_ABOUT THIS EXERCISE:_ Pull every line holding the word "further" from the data below and copy it.

BEGIN SUPPLIED RECORDS

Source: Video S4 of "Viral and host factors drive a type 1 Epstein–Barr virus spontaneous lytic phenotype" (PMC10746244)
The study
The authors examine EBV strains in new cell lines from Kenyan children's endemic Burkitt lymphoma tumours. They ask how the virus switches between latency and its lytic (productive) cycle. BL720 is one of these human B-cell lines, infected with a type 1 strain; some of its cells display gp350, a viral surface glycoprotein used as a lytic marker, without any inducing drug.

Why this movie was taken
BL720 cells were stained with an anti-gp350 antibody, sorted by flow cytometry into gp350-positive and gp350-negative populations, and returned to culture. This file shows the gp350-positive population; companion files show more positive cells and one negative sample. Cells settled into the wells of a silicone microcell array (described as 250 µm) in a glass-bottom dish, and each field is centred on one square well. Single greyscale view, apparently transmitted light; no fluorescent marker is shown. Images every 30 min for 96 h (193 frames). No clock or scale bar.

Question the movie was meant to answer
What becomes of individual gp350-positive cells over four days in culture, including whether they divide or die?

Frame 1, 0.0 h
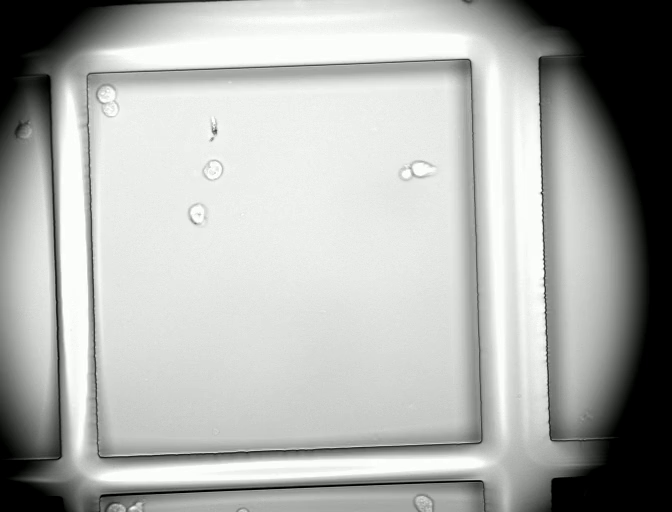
These are Burkitt lymphoma B cells, which grow in suspension and carry EBV mostly in latency, when the viral genome persists as an episome that is copied and passed on as the cell divides. In other EBV-positive lines, the viral switch proteins Zta and Rta start the lytic cycle. Viral DNA is then amplified and late genes are expressed, including gp350, the envelope glycoprotein that binds CD21 on B cells. Full lytic replication usually blocks host division and ends in death, so a gp350-positive cell might be expected to die. Surface gp350 could, however, also mark an abortive cycle, or virus bound from outside. Following single cells for four days tests whether this state is terminal or still allows proliferation.

About six sorted cells have settled in the well, sparse enough to trace individually. Most are round, about 12–14 µm across if the well is 250 µm wide, with distinct outlines and granular interiors, so their membranes are probably intact. Two touch in one corner; they could be recent daughters or chance neighbours. Near the opposite wall, a bright cell tapers to a point beside a smaller round body, suggesting a polarised, motile cell, although blebbing is possible. Without a fluorescent marker, the frame cannot show gp350 or lytic stage.

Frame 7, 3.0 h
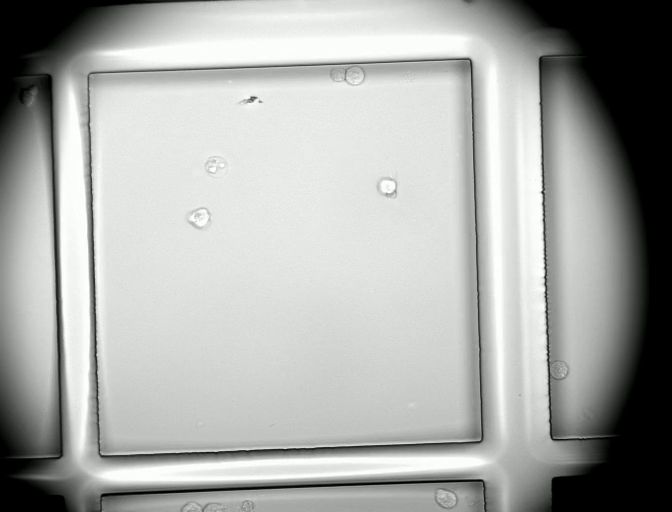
The sorted cells are metabolically active and differ in behaviour: some migrate, others stay put. The tapered cell near the far wall has probably made a circuit of the well, along the top wall, down the opposite side, across the bottom and back, at roughly 1.5–4 µm/min for most steps if I have linked positions correctly. The step between 0.5 and 1 h needs at least 6 µm/min, so that link is the least certain. Its changing shape, with lobes and trailing bulges, fits amoeboid crawling, in which actin pushes the front and myosin contracts the rear. That favours motility over the blebbing considered earlier.

The corner pair stays together as it travels along the wall. One member remains round while its partner repeatedly elongates ahead of it, so the partner may be towing it; by 3 h the partner has probably rounded up too, as the larger of the two.

Of the two stationary cells, one keeps changing shape without going anywhere. The other, round one now has bright, vacuole-like lumps and a fainter outline. This could be early degeneration, a rearrangement before division or a focus change, so its fate is open. No division or definite death is visible yet.

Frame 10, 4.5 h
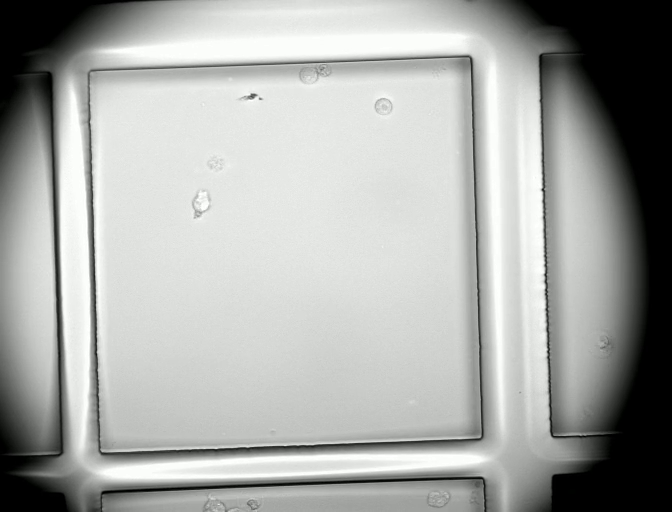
The small group is now losing cells. The stationary cell with vacuole-like lumps has probably died: its outline faded by 3.5 h, and by 4.0 h only shrunken granules remained, now a pale granular remnant. This supports the degeneration suspected earlier over preparation for division. Loss of the cell boundary suggests membrane failure, as expected in lytic death, but sorting stress or apoptosis could look similar.

The migrating cell crawled on until 3.5 h, then at 4.0 h became a rosette of rounded blebs. Blebs form where actomyosin pressure pushes out membrane detached from the cortex. By 4.5 h it is a single smooth, round cell with a central body. Apoptotic blebbing followed by osmotic rounding could explain this, but blebbing can be reversible, so whether it resumes crawling is the test.

The wall pair has stopped advancing and slips back about 20 µm, still joined. Its larger member, probably the former tower, is now a smooth sphere, while the smaller one has shrunk and become granular from 3.5 h, so it may be failing too. The other stationary cell remains bright, with a tail-like projection. No division is visible.

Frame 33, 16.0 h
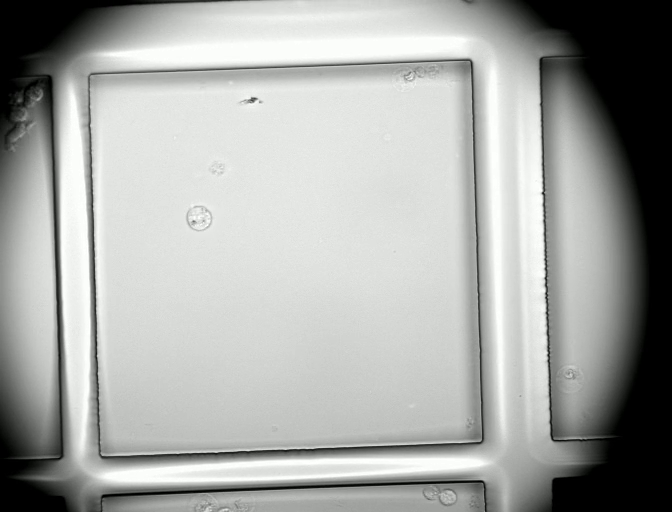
Most of the original group in the central well has now died or is dying. The former migrator never resumed crawling: its smooth sphere of 4.5 h was a cluster of small granular fragments by 5.0 h, which then drifted to the wall. There the larger member of the pair ballooned from 6.5 h, and by 7.5–8 h a pale envelope, about 18–19 µm wide against 12–13 µm before, surrounded condensed contents pushed to one side. It persists beside its shrunken partner at 16 h. Swelling with loss of contents fits membrane failure, whether after apoptosis or lytic infection.

The bright stationary cell survives longest, pushing out changing lobes until 15 h, so its cortex was still contractile. By 16 h it is a smooth sphere about 17 µm across with coarse internal granules. It may be rounding for mitosis, pausing, or swelling osmotically.

In the well below, an irregular cell rounds at 12.5 h, stays a sphere of about 15 µm until 13.5 h, and is replaced at 14.0 h by two smaller touching cells, one of which elongates at 14.5 h: very probably mitotic rounding and division. If those cells came from the same sort, gp350 positivity need not be uniformly terminal.

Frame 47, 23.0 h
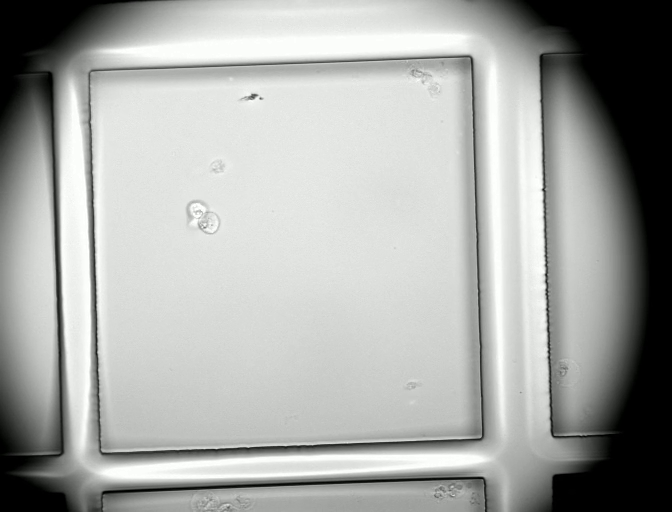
The surviving stationary cell has very probably divided, so at least one cell sorted as gp350-positive could still enter and complete mitosis. It first recovered from the 16 h rounding: by 17 h it was putting out lobes and tails, and it kept changing shape until 21 h. That rules out terminal osmotic swelling. At 21.5 and 22 h it was round again, about 18–19 µm across, and by 22.5 h two touching bodies of roughly 15 µm replaced it, about what equal partition of its volume would give. Mitotic rounding followed by cytokinesis within about an hour fits; continued activity of both would confirm it. Possibly this cell never progressed to full lytic replication, or carried gp350 bound from outside.

The cluster by the top wall remains granular debris, with no sign of recovery. In the well below, both presumed daughters have died where they lay: vacuoles appeared by 16.5–17 h, one was a granular remnant by about 18 h and the other by 21 h. The several small bodies now seen are their collapsed, vacuolated contents and not a further division. Death within about seven hours of birth means that mitosis here does not guarantee survival.

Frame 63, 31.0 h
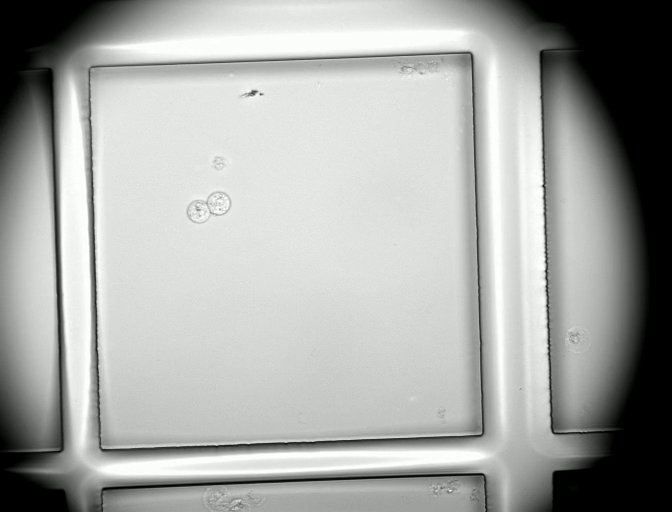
Both presumed daughters stayed active for several hours, which strengthens the case that the surviving gp350-sorted cell completed division. At 24.5 h one stretched out with irregular lobes; at 25.5–27 h one was tapered while its sister was round, and by 28.5 h an elongated cell lay beside a rounder one. Such shape changes need a working actomyosin cortex and argue against two fragments of a dying cell. They stay in contact, perhaps through adhesion or a lingering midbody bridge, which cannot be resolved here.

By 31 h both are smooth spheres about 15–16 µm across, with visible internal granules. Growth since division could explain their size, but paired rounding after only about 8 h is early for another mitosis. A pause in protrusion or osmotic swelling is likelier. The parent recovered from similar rounding at 16 h, so this is not yet death.

The granular remnant in the far lower corner shifts back and forth, as passive drift would produce. The other remnants show no recovery.

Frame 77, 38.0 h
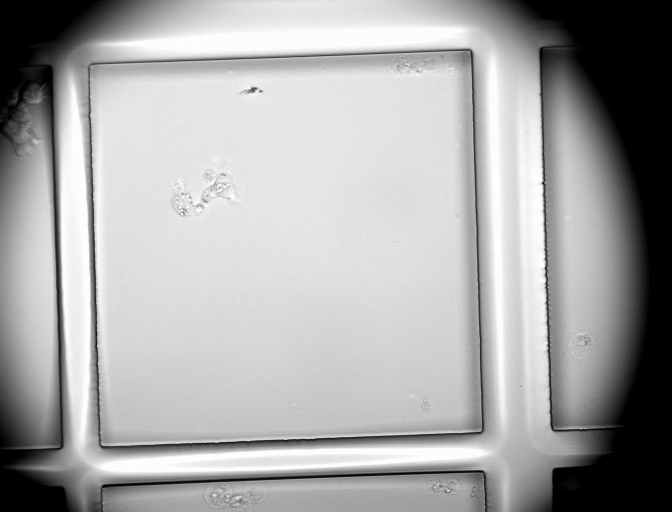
The two daughters are still alive and contractile for most of this interval, so the rounding at 31 h was a reversible pause, neither mitosis nor terminal swelling. By 32 h one had put out lobes beside its round sister; both were smooth again at 34.5 h, then one sent out pointed projections at 35.5 h and both were irregular by 37 h. This alternation suggests actomyosin switching between protrusion and cortical rounding, and no third cell has appeared.

At 38 h both are stretched to roughly 25–30 µm, with ragged, lobed edges, coarse granules and a narrow link where they meet. Vigorous protrusion would fit, but so would the start of blebbing and collapse; renewed rounding would favour survival.

The daughters have also caught the old cell remnant, which had not moved for about 28 h. One daughter touched it at 34 h, when it shifted about 16 µm toward her; it then stayed several micrometres off its resting place and is touched again at 38 h. Adhesion or a protrusion's grip could pull it this way.

A clump of several cells comes back into view in the well beside them from 34 h and extends further by 38 h. It may be a proliferating colony, though movement alone could bring it into view.

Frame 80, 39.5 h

END SUPPLIED RECORDS

_SOLUTION FOR THIS TASK:_
The cluster by the top wall remains granular debris, with no sign of recovery. In the well below, both presumed daughters have died where they lay: vacuoles appeared by 16.5–17 h, one was a granular remnant by about 18 h and the other by 21 h. The several small bodies now seen are their collapsed, vacuolated contents and not a further division. Death within about seven hours of birth means that mitosis here does not guarantee survival.
A clump of several cells comes back into view in the well beside them from 34 h and extends further by 38 h. It may be a proliferating colony, though movement alone could bring it into view.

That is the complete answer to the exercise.